Exercise objective
Determine which lines of the records include the word "reaching", and copy them.
______
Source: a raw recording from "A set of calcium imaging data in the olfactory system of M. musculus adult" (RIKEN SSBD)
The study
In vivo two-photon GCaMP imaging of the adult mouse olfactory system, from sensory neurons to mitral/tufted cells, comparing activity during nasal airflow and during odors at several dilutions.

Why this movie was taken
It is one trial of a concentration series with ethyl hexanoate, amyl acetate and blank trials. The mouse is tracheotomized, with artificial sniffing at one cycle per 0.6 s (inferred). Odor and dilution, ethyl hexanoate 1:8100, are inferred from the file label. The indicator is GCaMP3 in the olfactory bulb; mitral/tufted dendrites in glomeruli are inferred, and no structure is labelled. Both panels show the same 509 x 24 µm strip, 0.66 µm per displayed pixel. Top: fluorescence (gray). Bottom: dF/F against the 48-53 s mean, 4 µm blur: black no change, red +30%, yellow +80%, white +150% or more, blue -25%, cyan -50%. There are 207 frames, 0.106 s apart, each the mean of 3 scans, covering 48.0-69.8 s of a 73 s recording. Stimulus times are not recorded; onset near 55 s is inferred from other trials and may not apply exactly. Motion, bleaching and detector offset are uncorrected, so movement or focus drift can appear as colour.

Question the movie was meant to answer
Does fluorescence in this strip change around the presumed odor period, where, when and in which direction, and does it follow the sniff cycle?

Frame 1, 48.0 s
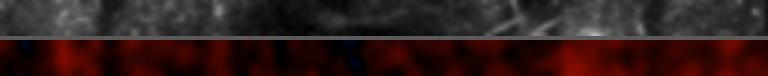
The strip crosses the input layer of the olfactory bulb, where sensory axons carrying the same odorant receptor converge on a glomerulus and release glutamate onto mitral and tufted cell dendrites. Calcium entering those dendrites during depolarization and spiking brightens GCaMP3, while periglomerular and short-axon cells shape the response, partly through inhibition. The mottled neuropil patches separated by dim gaps are probably dendritic tufts of several glomeruli. The thin, crossing processes beside the brightest patch look like dendrites, and the dim central stretch, with one faint elongated process, is probably poor in labelled tufts.

Artificial sniffing draws air through the nose about every 0.6 s, and in other work airflow alone can drive sensory neurons, partly mechanically. Dilute ethyl hexanoate should therefore test whether an odor adds to, reshapes or suppresses an already rhythmic input.

The tissue is now in the presumed pre-odor period. Fluorescence sits slightly above its 48–53 s mean in much of the neuropil, most clearly around the patch beside the crossing dendrites and in another near the opposite end. This could be the high phase of a sniff-driven calcium cycle, but bleaching or focus drift could also raise the first frame, and one frame cannot separate them.

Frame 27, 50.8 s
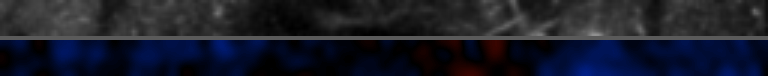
The glomerular neuropil rises and falls about every 0.6 s around its resting level, at the expected sniff rate and without any odor. Most patches are high near 48.0, 48.6, 49.2, 49.8 and 50.4 s and low between, swinging by roughly 5-10% around their mean. The repeated recovery argues against bleaching as the reason the first frame was high.

Shared airflow probably drives many sensory axons rhythmically, with mitral/tufted calcium falling between inputs; in other work about half of all glomeruli respond to airflow alone (reviewed in PMC13116878). The glomeruli do not move in exact step. The stretch before the crossing dendrites and the dim central stretch lead, the bright-spot and far-end patches follow by about 0.1 s, and the patch beside the dendrites comes last, about 0.14 s behind the leaders. The tissue is caught in that sequence now: most patches are 4-8% low while the neuropil just before the dendrites has already begun its next rise.

Such staggered timing is what receptor-specific sniff phases would give. The processes hold their lateral position, and a single movement of the whole tissue would not readily produce this order, though movement in depth cannot be excluded. Before the presumed odor, this is a rhythmic baseline, not suppression.

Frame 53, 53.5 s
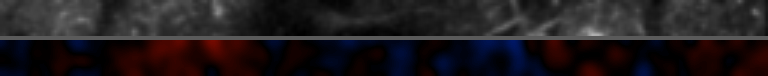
The glomerular neuropil keeps its sniff-paced rhythm before the presumed odor, with no sustained gain or loss. Most patches are high near 51.0, 51.6, 52.1, 52.8 and 53.4 s, one sniff cycle apart, and fall below their mean between. Now the patch with the bright spot is just past a high while the stretch before the crossing dendrites is already slightly low.

The patches keep the same order in each cycle. The stretch before the dendrites leads, the bright-spot patch follows about 0.08 s later, and the patch beside the dendrites lags by about 0.14 s. At 52.3 s that late patch is still about 10% high while its neighbours have fallen. A fixed order over several cycles is hard to explain as noise and suits glomeruli responding at different sniff phases; glomerulus-specific timing of glutamate input relative to inhalation has been reported in other work (PMC8059884).

The dim central stretch takes part fully and reaches its highs earlier than the patches on either side, so simple glow from those neighbours does not explain it. It probably contains, or lies above or below, neuropil with its own airflow drive.

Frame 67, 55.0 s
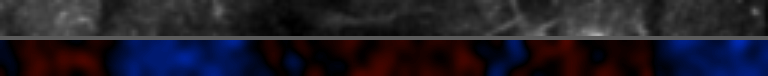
Two glomeruli break from the sniff rhythm at 55.0 s, the inferred onset. Until then the neuropil keeps swinging every 0.6 s, with most patches high at 53.9 and 54.6 s and low at 53.7, 54.25 and 54.9 s.

Now the bright-spot glomerulus and the one beyond the crossing dendrites are about 12% and 9% low, just when their cycle should be lifting them toward rest. The bright-spot patch falls well outside its normal variation. At the same moment the patch beside the dendrites sits slightly above rest although, as the latest in the cycle, it should still be in its trough, and the patch near the opposite end is also a little higher than its rhythm predicts. These early rises are small, but they suggest that input is already changing in both directions within one frame.

Reversals within about 0.25 s are part of every cycle here, so GCaMP3 follows the 0.6 s rhythm with a shallow ripple. One frame cannot show whether the dip is odor suppression, a change in airflow drive or a missed cycle.

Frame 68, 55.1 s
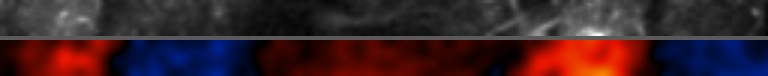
Two probable glomeruli now depolarize sharply, close to the inferred stimulus onset. Within one 0.106 s step, GCaMP3 in the patch beside the crossing dendrites jumps from near rest to an average of about 30%, more at its brightest structure, and the patch near the opposite end climbs to about 16% on average. Both exceed every earlier swing and stop at the dim gaps, so a burst of input to mitral/tufted tufts is likelier than movement of the whole tissue.

The two need not share a cause. The blank trial of this series shows a similar or larger rise at the same time in the patch near the opposite end, but none beside the dendrites. Only the latter is therefore probably the odor's first effect, carried by receptors sensitive enough for a 1:8100 dilution; the former may report a change in airflow or stimulus delivery.

The bright-spot and far-end glomeruli stay about 9-13% low, now clearly off their usual cycle. Their dip and the first lift beside the dendrites both appeared at 55.0 s, too close together to order, so inhibition set off by this burst remains possible. The central stretch rises by about 9%, as it does more strongly in the blank. Whether the rise persists or repeats with sniffing is still open.

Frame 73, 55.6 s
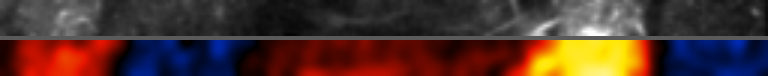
The glomerulus beside the crossing dendrites receives a second, stronger burst of input. Its GCaMP3 signal peaks near 38% at 55.2 s, sags to about 23% by 55.4 s, then climbs within about 0.2 s to roughly 80% above its mean, and about 100% in places, with a sharp edge at the dim gap. The bursts are about one sniff apart. GCaMP3 decay lets the second build on what the first left, but the second step is also larger, so more odor reaching the epithelium, or the indicator's nonlinearity, probably contributes.

The patch near the opposite end dips and recovers at the same times, reaching about 25%, a little above its first peak. Because the blank trial drives it at least as strongly, this is probably airflow or delivery-related input rather than weak odor drive.

The bright-spot glomerulus and the one beyond the dendrites stay about 10-20% low, slightly lowest near 55.4-55.5 s. This outlasts a sniff cycle, unlike any baseline trough. In the blank the bright-spot glomerulus barely dips, so its loss is probably odor suppression, either by inhibition or by reduced receptor input; the far-end one dips in the blank too, more slowly. The central stretch's rise is larger in the blank and so is not evidence of odor input.

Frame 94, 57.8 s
______
Solution to the exercise
The glomerulus beside the crossing dendrites receives a second, stronger burst of input. Its GCaMP3 signal peaks near 38% at 55.2 s, sags to about 23% by 55.4 s, then climbs within about 0.2 s to roughly 80% above its mean, and about 100% in places, with a sharp edge at the dim gap. The bursts are about one sniff apart. GCaMP3 decay lets the second build on what the first left, but the second step is also larger, so more odor reaching the epithelium, or the indicator's nonlinearity, probably contributes.
The patch near the opposite end dips and recovers at the same times, reaching about 25%, a little above its first peak. Because the blank trial drives it at least as strongly, this is probably airflow or delivery-related input rather than weak odor drive.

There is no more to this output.